Related Article: Google “Speed Update” Now Rolling Out for All Users
To implement the desired functionality, some plugins inject assets, such as CSS or Javascript files, that are included on your actual website. For example, this may occur with calendars, custom forms, certain trackers, and more. While adding certain assets may be fine, some plugins may add unoptimized resources that drastically impact a site’s PageSpeed performance.
For illustration, the below image shows Google PageSpeed Insights results listing “Reduce unused JavaScript” as an area of opportunity that is estimated to save more than 10 seconds during the page load. With the high load time, users with slow networks are likely to close the page and look for a different resource instead of waiting for this page to load.
With this result PageSpeed result, it is no surprise that the Performance Score for this page is 33. Remember, page speed matters and is now a ranking factor for Google.
In addition to impacting a website’s page speed, chat and form pop-ups are known for negatively impacting user experience, which is another Google ranking factor.
Security Information
With each new plugin you add, you also increase the risk of your site being compromised. Some potential risks include:
- Security vulnerabilities, either due to inadvertent code mistakes or intentional acts.
- Vendors selling plugins to third parties that later include malicious code.
Why Would Someone Want to Hack My Website?
Leaving script kiddies aside, some bad actors will compromise your site to run phishing scams, propagate spam, install crypto-mining malware, and undertake other similar malicious behaviors.
The open-source nature of WordPress and its plugins unfortunately means it is also common for hackers to find vulnerabilities inside plugins or the WordPress core itself. Then, they often start attacking sites in the wild.

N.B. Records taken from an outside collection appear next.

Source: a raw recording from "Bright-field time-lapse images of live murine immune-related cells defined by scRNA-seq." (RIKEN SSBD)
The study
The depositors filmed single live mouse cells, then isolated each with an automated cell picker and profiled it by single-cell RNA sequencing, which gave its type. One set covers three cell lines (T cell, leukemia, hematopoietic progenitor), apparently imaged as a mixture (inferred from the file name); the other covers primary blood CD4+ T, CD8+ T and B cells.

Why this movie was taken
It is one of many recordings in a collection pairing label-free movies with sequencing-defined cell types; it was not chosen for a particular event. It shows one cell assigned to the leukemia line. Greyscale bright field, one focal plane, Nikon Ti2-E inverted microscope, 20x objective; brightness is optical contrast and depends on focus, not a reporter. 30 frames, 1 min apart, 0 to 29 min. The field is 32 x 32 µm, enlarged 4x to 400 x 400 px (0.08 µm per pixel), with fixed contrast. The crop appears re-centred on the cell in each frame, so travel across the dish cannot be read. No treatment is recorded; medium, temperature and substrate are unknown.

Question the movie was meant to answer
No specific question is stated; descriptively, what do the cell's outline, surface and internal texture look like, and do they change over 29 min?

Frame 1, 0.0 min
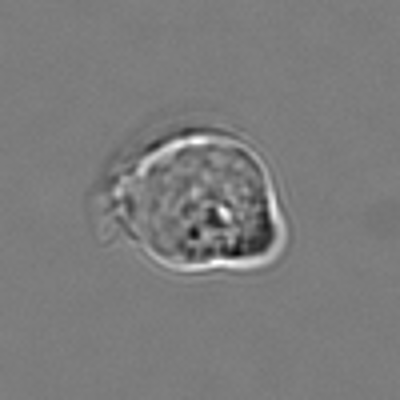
This is a single mouse leukemia-line cell, a transformed blood cell that divides in culture and probably holds its shape mainly through a thin actomyosin cortex under the plasma membrane. In such cells, cortical tension pulls the body toward a sphere. Local actin assembly pushes out protrusions, while weak points in the cortex let pressure raise blebs. Inside, a large nucleus usually leaves limited room for mitochondria, vesicles and lipid droplets. Without labels, contrast comes from refractive index and focus, so organelles can only be inferred. The recording asks how much outline, surface and interior change over half an hour in a cell whose type is known from its RNA.

At the start the cell is intact but not at rest as a sphere: it is about 14 by 11 µm and asymmetric. A smooth, blunt lobe swells from one corner, set off by a shallow indentation, and could be a broad bleb or an actin-driven protrusion. Roughly opposite, a small ragged tuft projects, perhaps ruffles, retraction fibres or a uropod-like rear. This suggests polarity, but one frame cannot show direction of movement. Compact granules, one strongly refractile, gather toward the lobed side, probably vesicles or lipid droplets, while the finely mottled remainder may contain the nucleus, whose boundary is not clear.

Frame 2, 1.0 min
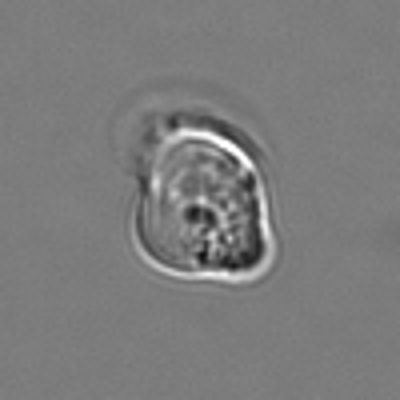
The cell has reshaped its cortex within a minute, swinging its longest dimension by roughly 35° rather than shrinking: it still measures about 14 µm by 10–11 µm and covers the same area. The ragged tuft no longer sticks out as a discrete point. In its place, blurred irregular material and a faint veil spread along the neighbouring margin. This may be a thin ruffling sheet driven by actin and lying out of focus, though part of the veil could be a focus halo. Such rapid change makes ruffles more likely than a stable uropod. The axis has turned with them, as if the front had been steered toward the new sheet.

Beside this active margin the cell has a smooth, granule-poor bulge, perhaps where nucleus or clear cytoplasm presses against the cortex. The blunt lobe persists with granules still gathered beside it, so that asymmetry outlasts the surface change and a brief bleb becomes less likely. The brightest granule has lost its glint and two dark bodies now sit centrally, through either transport or a focus change. Partial rolling of the cell could contribute to all these shifts.

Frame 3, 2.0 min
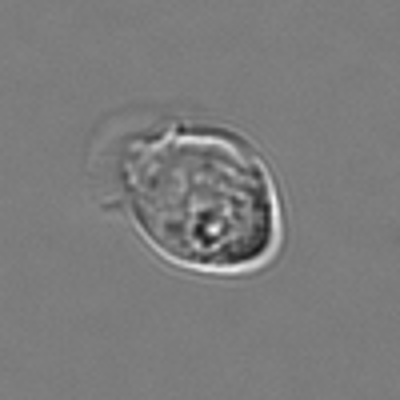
The cell swings its long axis partway back, by about 15–20°, while keeping its ruffled and granule-rich ends and staying about 14 by 11 µm. The blunt lobe has merged into a smooth, broad pole and its indentation has gone, as expected if cortical tension and internal pressure even out the contour there. The opposite end stays irregular, with folds, a short spike and a thin process reaching outward. These are probably actin-rich ruffles and microspikes, though the process could be a retraction fibre. The veil is still confined to this side, making a thin out-of-focus lamella more likely than a simple halo.

A sharp step now interrupts one flank where the strongly shaded margin behind the ruffles meets the rest of the body, perhaps a membrane fold or local cortical constriction. The smooth bulge seen beside the ruffles a minute ago has blended into the opposite flank.

The refractile body shines again, ringed by dark material, so its earlier loss of glint was probably a change of focus or tilt. The ragged tuft may likewise have been partly out of focus at 1 min. Polarity looks more persistent, but migration direction remains unknown.

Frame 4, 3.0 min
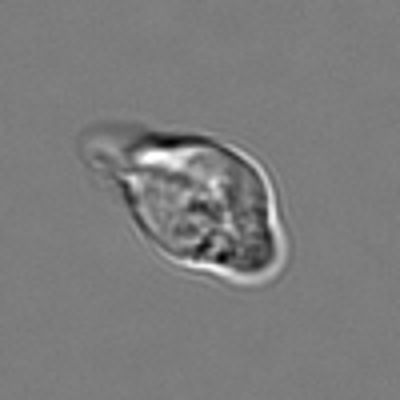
The cell is stretching and tapering, as if its cortex were contracting around the flanks while one pole bulges. The body reaches about 16 by 10 µm, and the blunt lobe stands out again with a shallow indentation on each side. Its merging at 2 min was therefore temporary. Cytoplasm is probably being squeezed into a pole with a softer cortex or active actin assembly.

At the opposite end, the folds and spikes have given way to a narrowed tip with a faint, rounded appendage reaching a few micrometres beyond it. The broad veil has drawn in around this appendage, perhaps a lamella folding up or a process lifted out of focus. This brings a uropod-like rear back into contention, with the lobe leading, but the reverse remains possible.

The flank step has smoothed out, so it was a transient fold or constriction. The refractile glint is lost again, while two dark bodies lie near the cortex at the lobe's base, consistent with organelle displacement, tilt or focus change.

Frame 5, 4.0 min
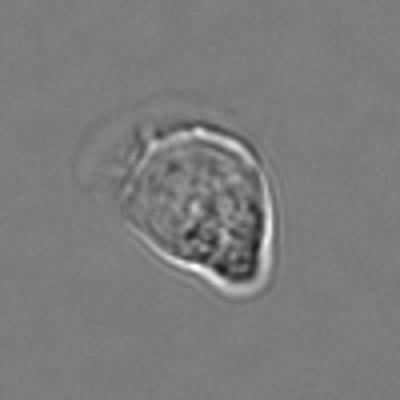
The cell has spread a broad, thin sheet from its ruffled end, most likely a lamellipodium pushed out by branched actin assembly. Where a narrowed tip and rounded appendage stood a minute ago, a faint fan now arcs around the widened pole, reaching about 3–4 µm beyond the body. Short ribs at its base could be folds or microspikes. The sheet's low contrast suggests it is very thin, and the curved outer edge favours real membrane over a halo.

The opposite lobe has narrowed into a blunt tail, still packed with granules and dark bodies, perhaps squeezed by myosin contraction. In migrating leukocytes, a lamellar front and an organelle-rich uropod behind the nucleus form this pear shape; in dendritic cells the rear organelles include lysosomes (PMC8184920). The likely front is therefore the ruffled end, opposite to the direction I favoured at 3 min, though travel remains unmeasurable.

The strong shading along one flank has gone and mottled texture fills the broad body, probably including the nucleus, so the cell may have flattened or rolled into focus.

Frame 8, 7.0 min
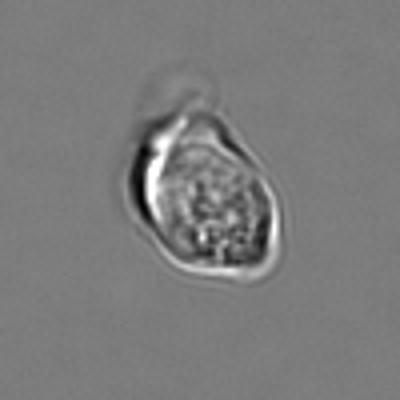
The cell keeps its front–rear axis while its front cycles through spreading, folding and narrowing. The lamella first shifts around toward the tip, still broad at 5 min. By 6 min it has crumpled into compact, refractile folds, as when actin polymerisation slows and a poorly anchored sheet ruffles backward. By 7 min only a small veil remains, about 6 µm wide, beyond a tapered tip.

The granules stay packed behind a smoother, paler compartment through 6 min, probably the nucleus, supporting the lamella–nucleus–uropod layout. A clear bulge also lifts from the flank at 6 min, perhaps a bleb or a thin side lamella, and is no longer distinct a minute later.

At 7 min the tail rounds off and granular texture reaches farther forward, perhaps because rear contraction has relaxed. Clear cytoplasm caps a curved inner boundary below the tip, possibly the nuclear edge. Strong shading now marks the flank that carried the bulge, the opposite side of the body from the one shaded at 3 min, so a steep raised edge has formed there; rolling or a change in cell height could explain part of this rearrangement.

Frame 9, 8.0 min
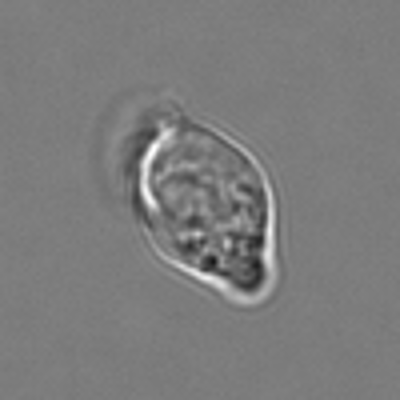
The cell squeezes its rear back into a narrow tail while spreading a new sheet at the front. The rounded end of 7 min has drawn out into a blunt knob about 3–4 µm wide, stretching the body from roughly 14 to 16 µm. Myosin contraction around the rear probably narrows it and pushes cytoplasm into the knob, so any relaxation at 7 min was brief.

The granules again crowd into this tail and its base, including one distinct dark body. The paler compartment reappears ahead of them, restoring the lamella–nucleus–uropod order. A curved contour inside it could be the nuclear edge, but the clear cap seen at 7 min is gone.

The lamella has moved from the tip around the shaded flank, forming a faint fan that reaches 3–4 µm outward, with small folds left at the tip. The flank's dark shading weakens as the fan spreads, as if bulging material had flattened into a sheet, though tilt could contribute. Actin assembly appears to shift sideways within a lasting front.

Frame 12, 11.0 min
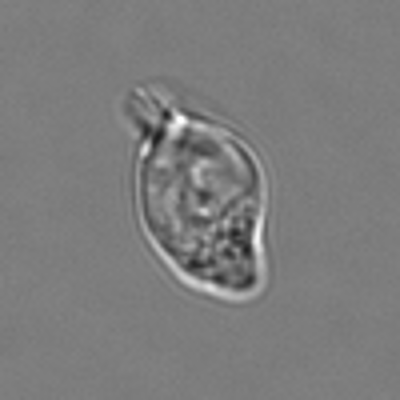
The cell gathers its broad lamella into a compact ruffle at the tip, while its front-rear axis holds. The flank fan narrows into a pointed veil by 9 min. At 10 min a strongly refractile ridge, about 9 µm long, runs from over the front of the body to 4-5 µm beyond it. This is probably the sheet folded or lifted and seen nearly edge-on, as when a weakly anchored lamella ruffles backward; a stiff actin-bundled spike is less likely, because a minute later it has opened into a shorter, ribbed tuft about 3-4 µm across. The ribs could be folds or microspikes.

The flank's dark shading strengthens again at 9 min as the fan draws in, and has mostly gone by 10–11 min. Since it is deepest when the sheet there is small, it probably marks a steep, raised edge of the body, which lowers as material spreads into the sheet or the cell tilts.

The tail pinches into a knob at 10 min, then broadens with one indented side, suggesting fluctuating rear contraction. Granules stay behind a smoother compartment, now sharply bounded with a dark central spot, plausibly nucleus and nucleolus.

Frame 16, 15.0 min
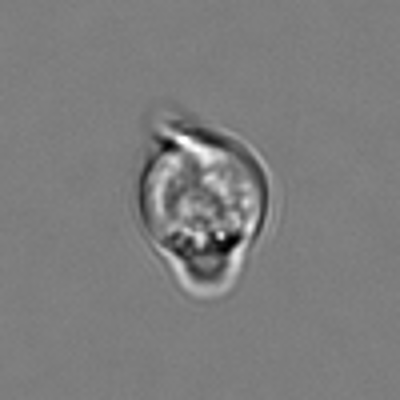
The cell turns and stretches along its front-rear axis, then abruptly pulls in, probably through cortical contraction on weak adhesion. At 12 min front and tail swing together by about 25° within a minute, so the axis pivots as a unit. The body lengthens to about 17 µm by 13 min, drops to about 13 µm within a minute and stays there. Its width remains near 10 µm and the area it covers falls by about a quarter by 15 min, so the cell has probably thickened or tilted upward. That would also explain the altered edge contrast.

At the front, the ruffle gathers into a spike at 12 min, then body cytoplasm fills a tapered extension at 13 min. A refractile spike returns at 14 min and lies obliquely across the front at 15 min, suggesting a sheet folding and unfolding rather than a stiff actin bundle.

The rear reorganises too: granules fill the tail at 12 min, but from 13 min a smooth cap appears behind them. By 15 min they crowd at the neck of a clear knob about 4 µm wide. Constriction may hold them back while cytosol enters, as in a bleb, though the knob's broad, soft rim suggests it lies out of the focal plane, which could hide granules inside. The putative nuclear outline is no longer distinct.

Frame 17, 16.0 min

It’s not uncommon to read about websites being hacked via plugins with security flaws. For example, just last month news broke about fake ransomware infections taking over websites via a bug on the Directorist plugin. It’s a constant battle between hackers and security researchers.
In an ideal world, hackers will find a security vulnerability and report it (responsible disclosure). In some cases, they can even earn income through a bug bounty program, but that is not always the case.
Related article: GoDaddy Breached – Plaintext Passwords – 1.2M Affected
What Should I Do to Avoid Being Hacked Through Plugins?
- Always install plugins from the WordPress plugins repository.
- Be very careful with plugins from other sources.
- Never install nulled plugins.
- Keep plugins up to date.
- Remove any unused plugins.
Additionally, installing a security plugin like Sucuri Security, or Wordfence, can help you add a layer of security to your website because these plugins include features designed to detect and block harmful requests.
Even if you follow this guidance and take all the right precautions, a chance remains that your website may be compromised. However, best practices help you significantly reduce the odds that your site will be hacked.
Final Thoughts: Why Do You Care?
If you have a WordPress website, then you almost certainly are intrigued by the customization options plugins offer. However, you also want to make sure you set yourself (and your website) up for success.
Before you install a plugin, check out the information discussed in this post. Check the support questions, how frequently the plugin is updated, and its ratings. Look at the plugin’s vendor. Be sure to do the research!
Finally, ask yourself whether the plugin’s features are truly necessary for your business needs. If the answer is no, maybe you just don’t need that plugin after all.